Determine divergence of integral using comparison test of $e^{x^2}/x^2$

Question

I'm usually good at determining divergence and using the comparison test, but I can't figure out what function I can use to determine if $$ \int_{0}^{1} \frac{e^{x^2}}{x^2} \, dx$$ is divergent.

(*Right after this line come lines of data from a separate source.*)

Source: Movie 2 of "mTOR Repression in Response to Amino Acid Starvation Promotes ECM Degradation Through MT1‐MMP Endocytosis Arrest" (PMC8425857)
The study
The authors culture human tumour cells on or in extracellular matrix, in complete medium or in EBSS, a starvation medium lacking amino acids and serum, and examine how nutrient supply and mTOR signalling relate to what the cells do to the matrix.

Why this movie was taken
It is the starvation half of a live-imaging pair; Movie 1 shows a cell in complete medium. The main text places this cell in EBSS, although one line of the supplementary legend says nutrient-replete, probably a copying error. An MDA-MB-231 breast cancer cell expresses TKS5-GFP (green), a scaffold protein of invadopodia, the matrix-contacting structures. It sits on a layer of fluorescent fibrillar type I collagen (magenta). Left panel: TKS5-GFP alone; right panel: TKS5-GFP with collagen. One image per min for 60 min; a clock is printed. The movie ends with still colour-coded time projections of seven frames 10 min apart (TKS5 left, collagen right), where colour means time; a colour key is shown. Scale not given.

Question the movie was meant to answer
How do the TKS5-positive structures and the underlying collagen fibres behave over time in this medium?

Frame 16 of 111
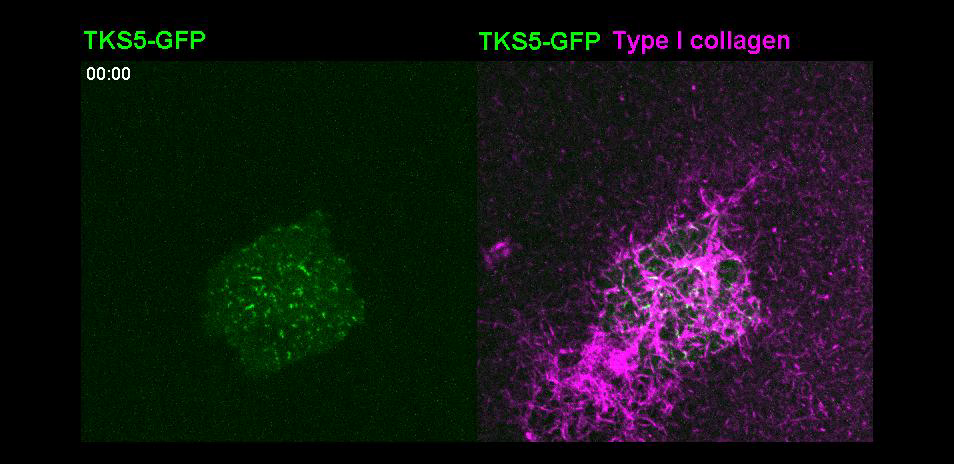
This MDA-MB-231 breast cancer cell meets a fibrillar collagen layer through many small contacts marked by the scaffold TKS5-GFP. In other work on this cell line, TKS5 is linked to N-WASP and Arp2/3, which build branched actin, and the protease MT1-MMP acts at the same sites; on fibrillar collagen these invadopodia are long, often bow- or ring-shaped structures that run along fibres, push them apart and cut them [PMC6814785, PMC7480108]. EBSS withdraws amino acids and serum, which should lower mTORC1 signalling; the movie probes whether such contacts form, whether they last and what becomes of the fibres beneath them.

At time zero the cell has already built many contacts, but TKS5 is gathered mostly in dots and short bars over a dimmer cytosolic pool, and few assemblies follow a fibre for any length. They could be small or stalled invadopodia, or TKS5 at another kind of adhesive site; shape alone cannot decide. The matrix also looks remodelled: under the cell, collagen forms thick bundles around fibre-poor gaps, while most of the surrounding layer is fine and sparse. A dense mat continues beyond one side of the cell, perhaps gathered earlier by this cell or an unlabelled neighbour. One frame cannot tell whether the gaps arose by pushing, pulling or proteolysis, or were partly there beforehand.

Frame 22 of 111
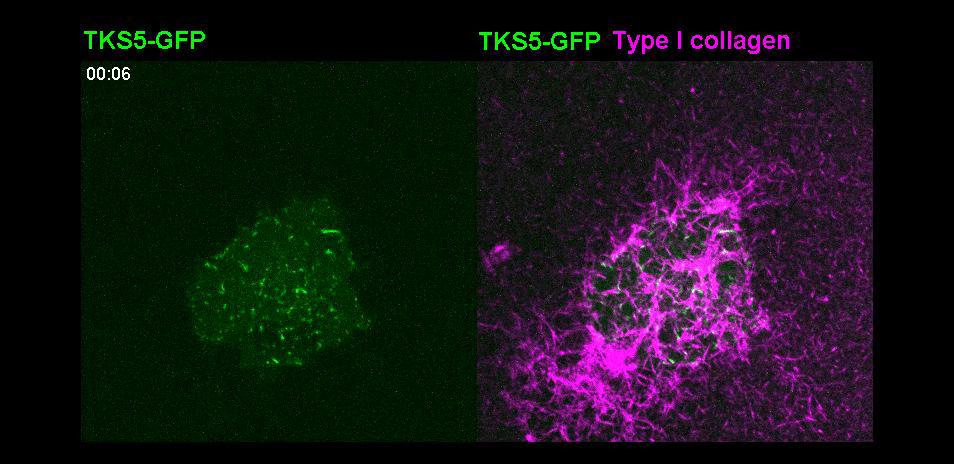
The cell rebuilds its invadopodial contacts within minutes while reshaping the collagen network, so early in this recording the system is still active in starvation medium. Most TKS5 puncta and bars differ in position or brightness from those at time zero. A long bar on collagen near the upper margin stands out only in the latest minute, which suggests rapid local recruitment of the scaffold along a fibre.

The cell also spreads slightly on its left and upper sides. Fibres thicken along those margins, a dense knot builds at the upper tip, and fibre-poor spaces on the left widen, while the round gap on the right persists. Fibres are therefore being displaced and gathered, not merely lost. Branched actin at TKS5 sites probably pushes them outward, while adhesion-based traction could draw surrounding fibres in. A small focus shift could exaggerate the thickening. MT1-MMP may cut fibres too, but these frames do not separate cleavage from displacement.

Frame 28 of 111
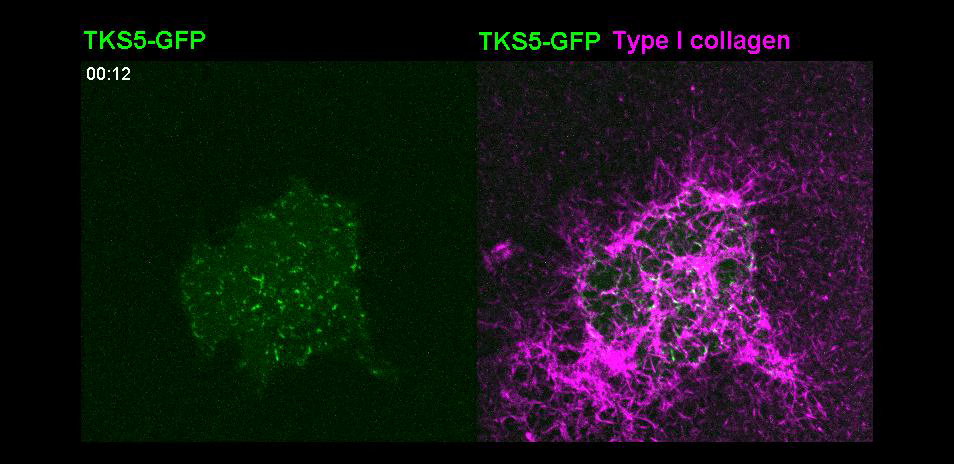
The cell extends a thin arm from its lower right corner and carries collagen outward along it, which favours protrusion and pushing at this corner over pulling. Faint TKS5-GFP appears beyond the corner from about minute 7, and by minute 12 it forms a narrow process with a brighter tip. At minute 7, sparse fibres along the same path become a thick, outward-running strand; fibres next to the cell shift outward, while the looped fibres farther out stay almost where they were. Integrins coupled to actomyosin could still pull on the strand, but no inward movement of distant fibres shows it here.

Under the cell body, the long TKS5 bar near the upper margin is gone one minute after it stood out, so that assembly was very brief. It is not typical: about half of the brighter foci at minute 6 still have TKS5 at the same spot at minute 12, and a contact beside the central fibres brightens around minute 10 and changes shape without leaving its place. The left and upper fibre-poor spaces are now edged by collagen strands, as expected if fibres are pushed aside and bundled as the cell spreads; cutting by MT1-MMP could help. The cell thus combines brief assemblies with contacts that stay put.

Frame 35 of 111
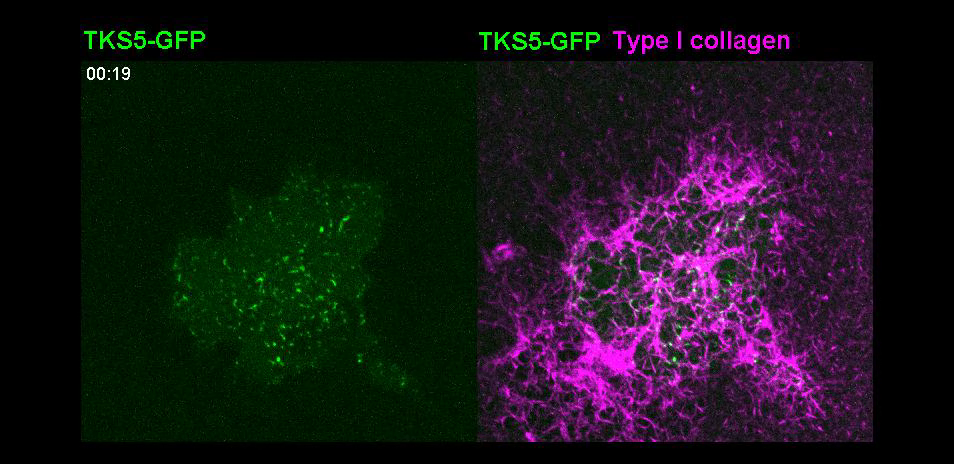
The cell now spreads mainly at its upper right, carrying its front over fibres that had lain beyond its edge. A broad, dimly TKS5-positive lobe crosses the former right margin from about minute 14 and is clear by minute 17. Its outer rim has few bright foci, while bars strengthen behind it by minutes 18–19. Membrane thus probably advances first, by Arp2/3-driven protrusion, with invadopodia assembling or enlarging once it covers fibres.

Collagen responds along this front: the compact upper knot opens into a wider fan shifted outward, and a small clump condenses beyond the right edge from about minute 15. Outward pushing fits the fan, while traction could gather the clump. The lower-right arm also broadens into a TKS5-positive lobe.

Contact lifetimes differ: a bright focus near the lower margin stays in nearly the same place for all seven minutes, while bars in the new lobe change from minute to minute. The round gap persists, so proteolysis remains unresolved.

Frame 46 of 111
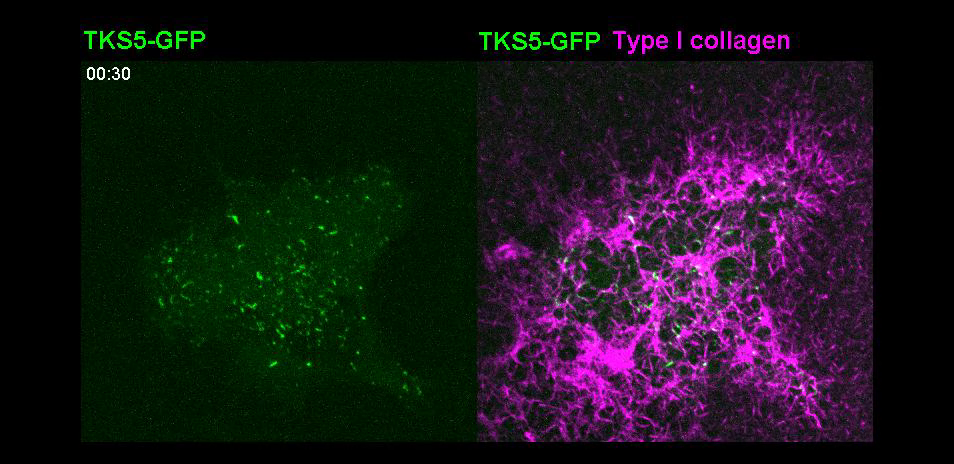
The cell keeps spreading in EBSS, now covering about 2.2 times its starting area, while many of its TKS5 contacts stay where they were built. Its upper-right lobe and left margin move outward and its lower-right arm becomes slightly longer. Near the lower margin, one contact is present every minute: it swings, shortens and lengthens around a fixed point, so TKS5 and its actin are being rearranged at a lasting site. More than half of the brighter foci at minute 19 still have TKS5 at the same place at 30. Others are brief: a long bar in the upper-right lobe peaks around minute 21, shortens by 25 and is gone by 28. The bright contact at the upper-left margin is already there at 24, dims at 28–29 and brightens again at 30.

Collagen moves mainly at the margins. Fibres at the left edge are still displaced outward, but only about a third as fast as in the first 20 minutes, and those farther out drift slightly toward the cell, which could be weak traction. Ahead of the upper-right lobe, fibres gather into an outward-pointing fan, and small fibre-rimmed loops open at the arm's tip, perhaps by pushing, with or without MT1-MMP. The central hub and round gap persist.

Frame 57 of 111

If anyone can help me, that would be greatly appreciated.

Answer 1

For $x>0$, $e^{x^2}>1$ then $$\dfrac{e^{x^2}}{x^2}>\dfrac{1}{x^2}$$

Answer 2

$$x^2\ge 0\implies e^{x^2}\ge 1\implies \int^1_0\frac{e^{x^2}}{x^2}dx\ge\int^1_0\frac1{x^2}dx=\infty$$

Thus the integral is divergent.

Answer 3

Using the Taylor series: $$\begin{align}\int_{0}^{1} \frac{e^{x^2}}{x^2} \, dx&=\int_{0}^{1} \frac{1+x^2+\frac{x^4}{2!}+O(x^6)}{x^2} \, dx=\\ &=\int_{0}^{1} \frac{1}{x^2}+1+\frac{x^2}{2!}+O(x^4) \, dx>\\ &>\int_{0}^{1} \frac{1}{x^2} \, dx=\\ &=\lim_{x\to 1^-}\left(-\frac1x\right)-\lim_{x\to 0^+}\left(-\frac1x\right)=\\ &=-1+\infty=+\infty. \end{align}$$ Thus, the integral diverges.